Top of Record extracts

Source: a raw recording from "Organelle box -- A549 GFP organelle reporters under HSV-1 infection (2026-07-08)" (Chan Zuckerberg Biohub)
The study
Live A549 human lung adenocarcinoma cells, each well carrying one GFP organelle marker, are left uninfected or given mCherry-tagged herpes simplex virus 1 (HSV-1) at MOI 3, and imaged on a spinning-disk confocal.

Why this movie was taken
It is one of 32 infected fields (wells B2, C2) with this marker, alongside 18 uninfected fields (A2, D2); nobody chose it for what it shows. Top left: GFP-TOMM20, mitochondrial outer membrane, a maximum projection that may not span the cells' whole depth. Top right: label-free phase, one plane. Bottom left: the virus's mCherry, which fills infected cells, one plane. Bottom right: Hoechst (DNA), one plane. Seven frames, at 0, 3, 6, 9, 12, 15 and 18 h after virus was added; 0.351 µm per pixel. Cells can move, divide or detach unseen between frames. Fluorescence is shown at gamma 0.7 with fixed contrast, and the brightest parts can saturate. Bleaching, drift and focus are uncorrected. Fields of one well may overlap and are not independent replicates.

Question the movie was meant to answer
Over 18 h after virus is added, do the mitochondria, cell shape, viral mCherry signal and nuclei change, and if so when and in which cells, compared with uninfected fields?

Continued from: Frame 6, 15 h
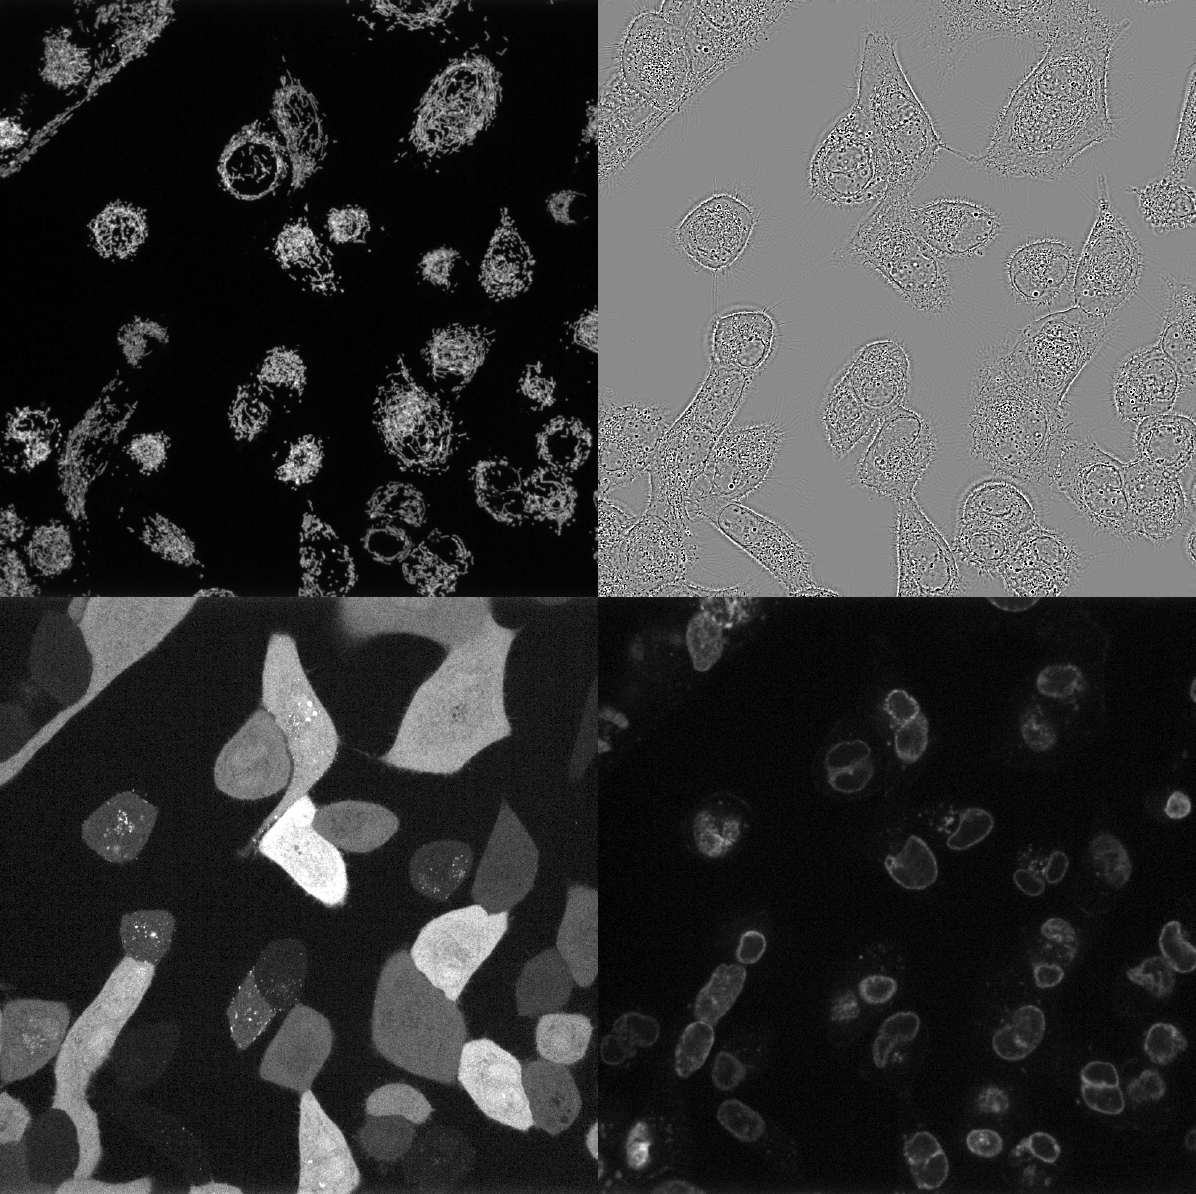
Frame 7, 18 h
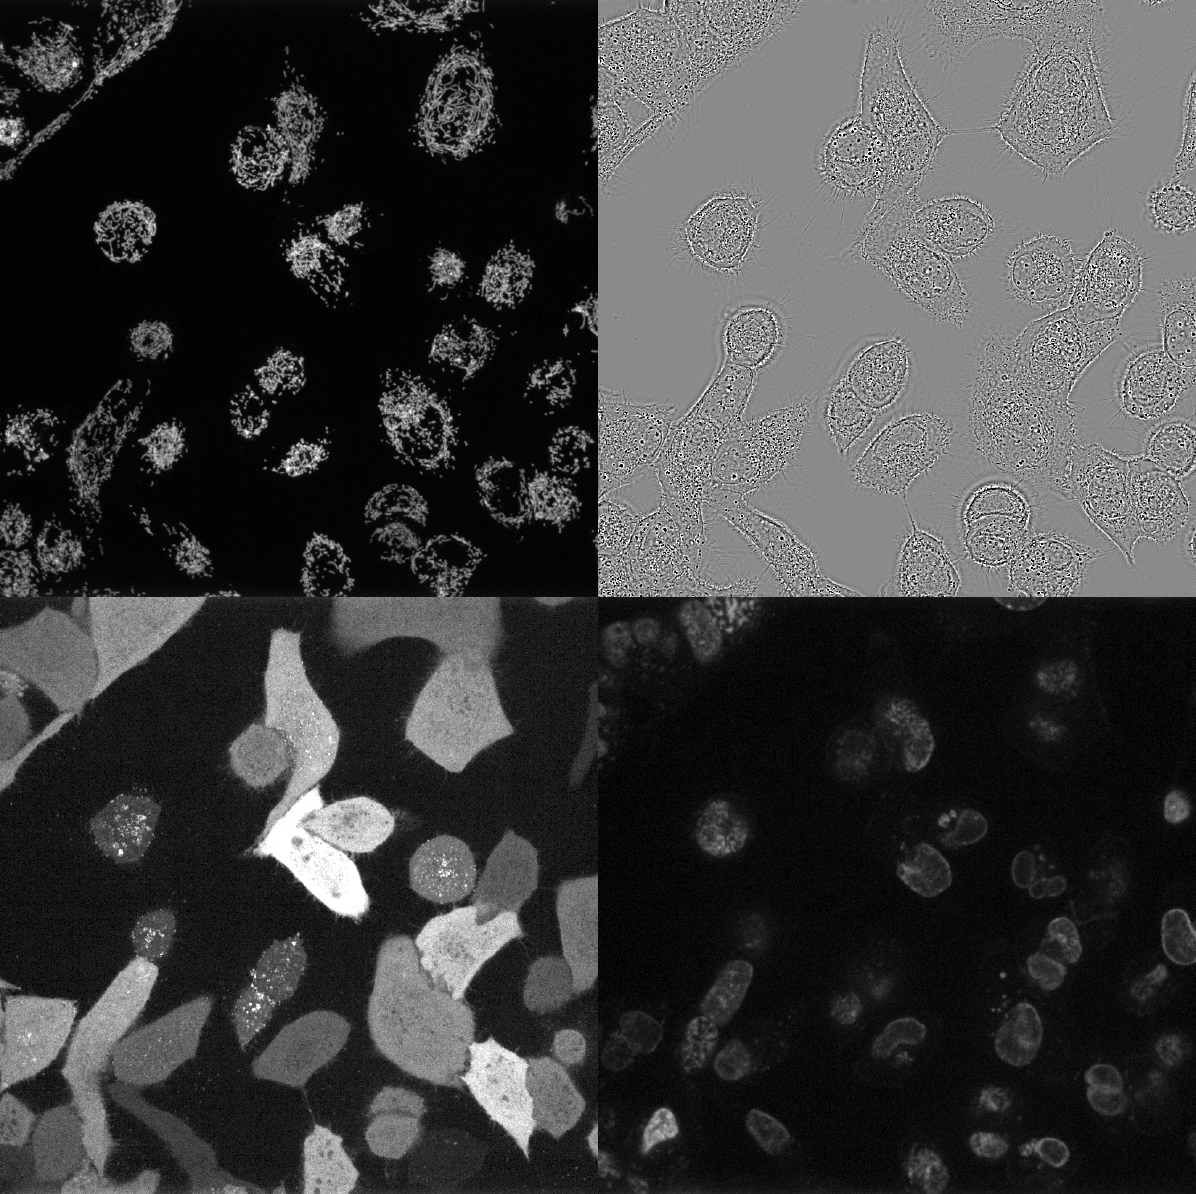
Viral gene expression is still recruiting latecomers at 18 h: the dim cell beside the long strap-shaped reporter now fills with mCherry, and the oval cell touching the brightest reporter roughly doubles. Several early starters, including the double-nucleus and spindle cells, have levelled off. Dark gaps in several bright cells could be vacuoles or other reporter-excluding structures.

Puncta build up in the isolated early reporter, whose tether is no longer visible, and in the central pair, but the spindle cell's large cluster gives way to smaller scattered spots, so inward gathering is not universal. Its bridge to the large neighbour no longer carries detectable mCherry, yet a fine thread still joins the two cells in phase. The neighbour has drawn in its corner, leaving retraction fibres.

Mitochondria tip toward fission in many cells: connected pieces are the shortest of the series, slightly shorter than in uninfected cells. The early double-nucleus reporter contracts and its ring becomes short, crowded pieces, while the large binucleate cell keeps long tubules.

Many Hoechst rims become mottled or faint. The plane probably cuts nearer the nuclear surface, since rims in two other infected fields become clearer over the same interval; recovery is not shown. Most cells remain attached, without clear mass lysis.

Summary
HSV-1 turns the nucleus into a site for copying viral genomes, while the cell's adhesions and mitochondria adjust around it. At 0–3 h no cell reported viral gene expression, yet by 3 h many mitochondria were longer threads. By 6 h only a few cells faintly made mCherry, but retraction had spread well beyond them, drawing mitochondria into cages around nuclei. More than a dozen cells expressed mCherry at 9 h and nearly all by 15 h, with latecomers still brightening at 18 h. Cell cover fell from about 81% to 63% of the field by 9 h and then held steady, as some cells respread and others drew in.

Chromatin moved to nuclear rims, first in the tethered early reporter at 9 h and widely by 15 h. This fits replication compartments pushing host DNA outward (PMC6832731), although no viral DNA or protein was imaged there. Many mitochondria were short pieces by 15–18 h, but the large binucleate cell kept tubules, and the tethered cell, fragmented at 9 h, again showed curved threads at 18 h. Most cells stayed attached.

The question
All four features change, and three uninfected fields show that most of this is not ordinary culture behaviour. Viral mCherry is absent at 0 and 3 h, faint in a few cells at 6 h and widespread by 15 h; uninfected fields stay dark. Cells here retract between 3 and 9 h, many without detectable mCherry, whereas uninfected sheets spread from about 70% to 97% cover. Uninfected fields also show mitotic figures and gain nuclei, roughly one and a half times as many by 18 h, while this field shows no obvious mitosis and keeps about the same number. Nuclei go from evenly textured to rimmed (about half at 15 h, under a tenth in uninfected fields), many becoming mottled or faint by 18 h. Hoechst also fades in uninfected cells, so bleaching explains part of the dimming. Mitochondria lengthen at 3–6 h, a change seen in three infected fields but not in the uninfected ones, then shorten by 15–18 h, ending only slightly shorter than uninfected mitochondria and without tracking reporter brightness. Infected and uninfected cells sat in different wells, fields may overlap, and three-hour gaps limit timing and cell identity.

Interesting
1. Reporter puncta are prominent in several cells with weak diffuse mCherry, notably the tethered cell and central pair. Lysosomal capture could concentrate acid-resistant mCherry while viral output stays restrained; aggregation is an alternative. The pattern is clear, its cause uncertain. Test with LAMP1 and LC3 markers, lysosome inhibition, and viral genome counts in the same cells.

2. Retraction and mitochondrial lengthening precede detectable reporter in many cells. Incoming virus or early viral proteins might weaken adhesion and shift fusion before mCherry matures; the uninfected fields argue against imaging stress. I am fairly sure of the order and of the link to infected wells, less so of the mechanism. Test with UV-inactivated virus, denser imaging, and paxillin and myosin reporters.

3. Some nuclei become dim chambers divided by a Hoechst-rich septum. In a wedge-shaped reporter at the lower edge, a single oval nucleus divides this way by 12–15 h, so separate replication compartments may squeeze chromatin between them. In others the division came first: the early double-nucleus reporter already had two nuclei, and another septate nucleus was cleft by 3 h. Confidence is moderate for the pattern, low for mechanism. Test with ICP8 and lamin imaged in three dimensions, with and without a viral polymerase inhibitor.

Bottom of Record extracts
Top of Record extracts

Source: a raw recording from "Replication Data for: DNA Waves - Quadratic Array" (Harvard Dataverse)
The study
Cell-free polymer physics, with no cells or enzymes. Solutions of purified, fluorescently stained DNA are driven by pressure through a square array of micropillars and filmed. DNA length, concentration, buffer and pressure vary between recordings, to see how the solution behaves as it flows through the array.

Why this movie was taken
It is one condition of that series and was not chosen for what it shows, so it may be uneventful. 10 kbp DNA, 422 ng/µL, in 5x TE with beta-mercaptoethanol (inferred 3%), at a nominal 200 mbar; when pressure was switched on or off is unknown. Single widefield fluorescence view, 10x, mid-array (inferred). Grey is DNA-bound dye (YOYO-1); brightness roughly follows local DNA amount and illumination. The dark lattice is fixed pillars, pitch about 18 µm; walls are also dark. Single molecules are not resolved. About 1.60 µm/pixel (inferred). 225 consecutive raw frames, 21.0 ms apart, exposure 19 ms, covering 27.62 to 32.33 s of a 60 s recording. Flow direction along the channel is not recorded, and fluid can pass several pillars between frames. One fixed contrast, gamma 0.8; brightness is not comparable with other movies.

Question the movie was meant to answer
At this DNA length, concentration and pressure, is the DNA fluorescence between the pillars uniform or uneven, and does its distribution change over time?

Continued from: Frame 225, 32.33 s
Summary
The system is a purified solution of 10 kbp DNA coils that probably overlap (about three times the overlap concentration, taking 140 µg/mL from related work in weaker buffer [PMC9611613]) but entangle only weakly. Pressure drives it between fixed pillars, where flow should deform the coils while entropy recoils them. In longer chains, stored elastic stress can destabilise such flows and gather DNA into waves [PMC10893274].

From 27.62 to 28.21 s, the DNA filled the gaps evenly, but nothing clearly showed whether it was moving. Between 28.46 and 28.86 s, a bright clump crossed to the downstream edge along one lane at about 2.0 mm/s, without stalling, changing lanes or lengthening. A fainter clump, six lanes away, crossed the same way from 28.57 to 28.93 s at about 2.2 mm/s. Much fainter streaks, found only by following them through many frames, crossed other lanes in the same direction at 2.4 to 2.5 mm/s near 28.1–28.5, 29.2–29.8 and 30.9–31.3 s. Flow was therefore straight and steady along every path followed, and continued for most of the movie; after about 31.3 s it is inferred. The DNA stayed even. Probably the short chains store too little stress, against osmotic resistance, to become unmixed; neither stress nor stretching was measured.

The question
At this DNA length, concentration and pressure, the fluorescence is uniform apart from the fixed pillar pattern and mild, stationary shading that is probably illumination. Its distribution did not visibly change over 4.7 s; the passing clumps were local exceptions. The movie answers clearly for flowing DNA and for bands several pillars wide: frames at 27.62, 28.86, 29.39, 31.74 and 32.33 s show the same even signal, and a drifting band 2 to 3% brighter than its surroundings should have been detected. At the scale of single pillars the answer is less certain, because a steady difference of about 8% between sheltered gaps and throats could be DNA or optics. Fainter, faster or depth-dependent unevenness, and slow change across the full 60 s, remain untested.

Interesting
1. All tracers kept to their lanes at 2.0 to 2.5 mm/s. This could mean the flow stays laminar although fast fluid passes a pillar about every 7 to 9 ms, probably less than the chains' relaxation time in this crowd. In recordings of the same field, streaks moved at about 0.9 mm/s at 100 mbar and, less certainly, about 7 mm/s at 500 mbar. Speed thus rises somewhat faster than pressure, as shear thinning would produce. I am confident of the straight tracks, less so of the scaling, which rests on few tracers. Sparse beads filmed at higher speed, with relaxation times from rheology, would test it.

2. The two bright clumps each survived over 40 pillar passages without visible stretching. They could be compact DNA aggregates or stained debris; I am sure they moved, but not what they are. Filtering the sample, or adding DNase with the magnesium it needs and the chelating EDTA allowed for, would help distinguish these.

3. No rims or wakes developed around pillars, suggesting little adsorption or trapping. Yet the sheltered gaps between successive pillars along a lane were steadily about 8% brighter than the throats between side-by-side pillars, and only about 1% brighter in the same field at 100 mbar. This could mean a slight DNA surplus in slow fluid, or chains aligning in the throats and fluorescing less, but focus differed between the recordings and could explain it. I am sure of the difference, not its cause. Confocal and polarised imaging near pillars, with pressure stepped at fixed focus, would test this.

Bottom of Record extracts
Top of Record extracts

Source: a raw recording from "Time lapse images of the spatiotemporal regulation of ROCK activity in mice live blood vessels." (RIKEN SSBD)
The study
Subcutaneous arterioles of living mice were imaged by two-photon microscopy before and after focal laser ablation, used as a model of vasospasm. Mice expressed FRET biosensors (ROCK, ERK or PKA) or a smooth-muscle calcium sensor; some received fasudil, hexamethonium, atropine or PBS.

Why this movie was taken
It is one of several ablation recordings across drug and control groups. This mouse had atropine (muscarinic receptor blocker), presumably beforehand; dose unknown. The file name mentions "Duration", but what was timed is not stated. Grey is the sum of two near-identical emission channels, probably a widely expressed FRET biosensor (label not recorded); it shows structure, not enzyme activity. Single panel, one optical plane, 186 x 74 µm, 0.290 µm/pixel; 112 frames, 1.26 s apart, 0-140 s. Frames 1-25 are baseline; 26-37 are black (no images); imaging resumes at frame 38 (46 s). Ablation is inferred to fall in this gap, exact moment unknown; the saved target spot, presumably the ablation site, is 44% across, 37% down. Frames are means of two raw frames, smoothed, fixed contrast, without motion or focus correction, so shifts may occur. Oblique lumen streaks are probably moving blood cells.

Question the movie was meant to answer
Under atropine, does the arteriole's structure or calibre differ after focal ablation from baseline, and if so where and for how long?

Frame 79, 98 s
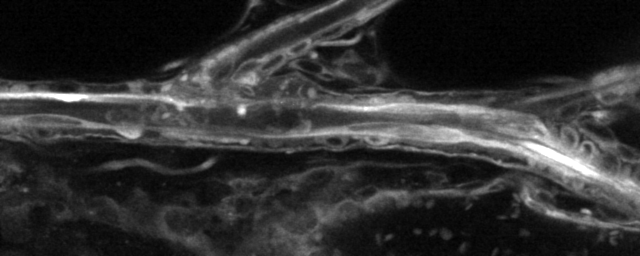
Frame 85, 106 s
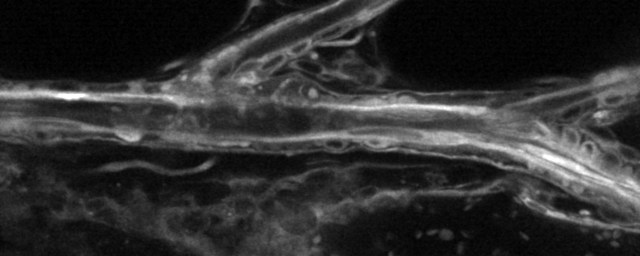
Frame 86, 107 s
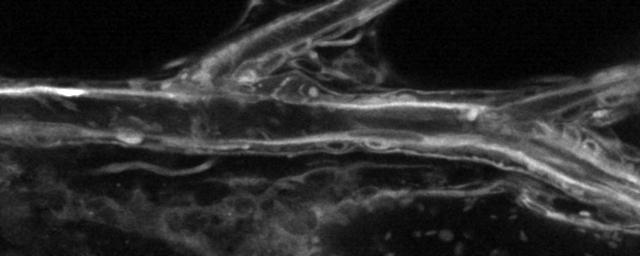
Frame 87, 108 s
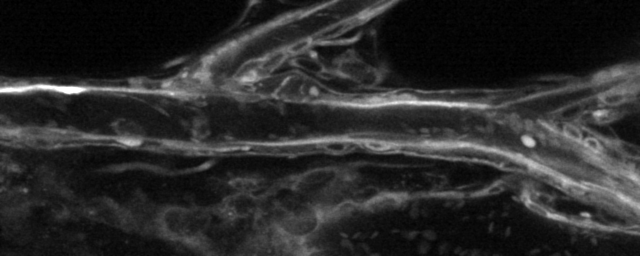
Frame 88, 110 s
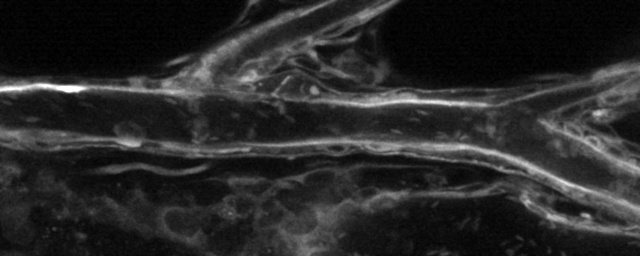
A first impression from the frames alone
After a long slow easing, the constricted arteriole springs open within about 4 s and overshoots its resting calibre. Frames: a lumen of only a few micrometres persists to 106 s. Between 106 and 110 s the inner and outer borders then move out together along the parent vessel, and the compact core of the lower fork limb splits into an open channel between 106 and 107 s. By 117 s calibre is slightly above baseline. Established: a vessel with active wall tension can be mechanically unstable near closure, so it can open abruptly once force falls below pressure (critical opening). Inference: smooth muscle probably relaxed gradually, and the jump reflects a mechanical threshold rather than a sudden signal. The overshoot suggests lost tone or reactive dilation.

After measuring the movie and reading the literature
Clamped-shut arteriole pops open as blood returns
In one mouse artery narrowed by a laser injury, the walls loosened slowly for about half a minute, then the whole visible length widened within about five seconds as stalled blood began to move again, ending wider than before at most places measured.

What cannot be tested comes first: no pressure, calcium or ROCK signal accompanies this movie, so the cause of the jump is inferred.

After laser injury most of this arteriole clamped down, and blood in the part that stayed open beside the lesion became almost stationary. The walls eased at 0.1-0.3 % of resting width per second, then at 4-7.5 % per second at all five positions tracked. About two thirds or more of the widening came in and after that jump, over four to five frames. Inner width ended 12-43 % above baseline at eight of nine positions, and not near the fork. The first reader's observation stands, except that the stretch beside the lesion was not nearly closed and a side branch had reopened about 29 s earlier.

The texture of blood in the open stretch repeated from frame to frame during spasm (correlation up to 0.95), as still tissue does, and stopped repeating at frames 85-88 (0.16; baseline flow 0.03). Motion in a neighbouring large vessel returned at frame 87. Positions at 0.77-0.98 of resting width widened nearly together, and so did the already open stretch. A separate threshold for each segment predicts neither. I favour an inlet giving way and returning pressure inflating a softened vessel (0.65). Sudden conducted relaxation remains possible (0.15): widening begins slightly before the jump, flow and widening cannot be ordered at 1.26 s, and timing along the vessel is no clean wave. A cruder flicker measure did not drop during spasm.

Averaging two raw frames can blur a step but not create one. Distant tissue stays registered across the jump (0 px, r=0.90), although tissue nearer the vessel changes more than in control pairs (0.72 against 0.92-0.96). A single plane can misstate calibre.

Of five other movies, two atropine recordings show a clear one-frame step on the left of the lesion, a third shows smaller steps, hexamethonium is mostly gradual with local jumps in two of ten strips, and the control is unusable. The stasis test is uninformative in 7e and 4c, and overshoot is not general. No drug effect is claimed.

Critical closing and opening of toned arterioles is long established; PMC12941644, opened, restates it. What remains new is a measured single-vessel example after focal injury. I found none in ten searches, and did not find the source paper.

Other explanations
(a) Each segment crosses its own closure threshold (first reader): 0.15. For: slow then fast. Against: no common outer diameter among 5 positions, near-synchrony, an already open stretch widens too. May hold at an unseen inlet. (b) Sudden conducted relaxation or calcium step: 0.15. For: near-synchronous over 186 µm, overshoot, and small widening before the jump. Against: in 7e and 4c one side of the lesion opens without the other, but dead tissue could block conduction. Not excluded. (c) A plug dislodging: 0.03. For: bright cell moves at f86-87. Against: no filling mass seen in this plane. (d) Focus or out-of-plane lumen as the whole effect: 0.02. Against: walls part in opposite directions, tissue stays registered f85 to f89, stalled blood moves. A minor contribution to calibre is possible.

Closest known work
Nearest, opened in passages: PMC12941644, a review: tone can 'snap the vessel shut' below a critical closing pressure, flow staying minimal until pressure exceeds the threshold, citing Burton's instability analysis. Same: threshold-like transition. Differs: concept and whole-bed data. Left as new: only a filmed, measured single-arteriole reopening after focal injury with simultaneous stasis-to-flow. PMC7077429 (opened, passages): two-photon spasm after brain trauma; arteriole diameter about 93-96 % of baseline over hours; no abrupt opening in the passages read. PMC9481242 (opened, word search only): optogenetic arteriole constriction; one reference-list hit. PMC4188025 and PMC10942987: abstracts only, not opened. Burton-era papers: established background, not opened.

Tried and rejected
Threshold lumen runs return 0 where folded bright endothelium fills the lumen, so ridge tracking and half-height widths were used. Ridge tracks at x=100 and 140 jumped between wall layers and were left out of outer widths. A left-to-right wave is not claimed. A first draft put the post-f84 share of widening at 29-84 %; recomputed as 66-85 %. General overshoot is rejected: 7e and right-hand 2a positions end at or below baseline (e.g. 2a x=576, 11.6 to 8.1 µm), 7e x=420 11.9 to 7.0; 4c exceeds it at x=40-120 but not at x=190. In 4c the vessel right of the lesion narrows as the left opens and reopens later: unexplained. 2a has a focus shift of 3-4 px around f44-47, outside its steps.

Bottom of Record extracts

● **Exercise instructions**:
Out of the records above, pull the lines that include the word "free".

● **Answer section**:
It is one of 32 infected fields (wells B2, C2) with this marker, alongside 18 uninfected fields (A2, D2); nobody chose it for what it shows. Top left: GFP-TOMM20, mitochondrial outer membrane, a maximum projection that may not span the cells' whole depth. Top right: label-free phase, one plane. Bottom left: the virus's mCherry, which fills infected cells, one plane. Bottom right: Hoechst (DNA), one plane. Seven frames, at 0, 3, 6, 9, 12, 15 and 18 h after virus was added; 0.351 µm per pixel. Cells can move, divide or detach unseen between frames. Fluorescence is shown at gamma 0.7 with fixed contrast, and the brightest parts can saturate. Bleaching, drift and focus are uncorrected. Fields of one well may overlap and are not independent replicates.
Cell-free polymer physics, with no cells or enzymes. Solutions of purified, fluorescently stained DNA are driven by pressure through a square array of micropillars and filmed. DNA length, concentration, buffer and pressure vary between recordings, to see how the solution behaves as it flows through the array.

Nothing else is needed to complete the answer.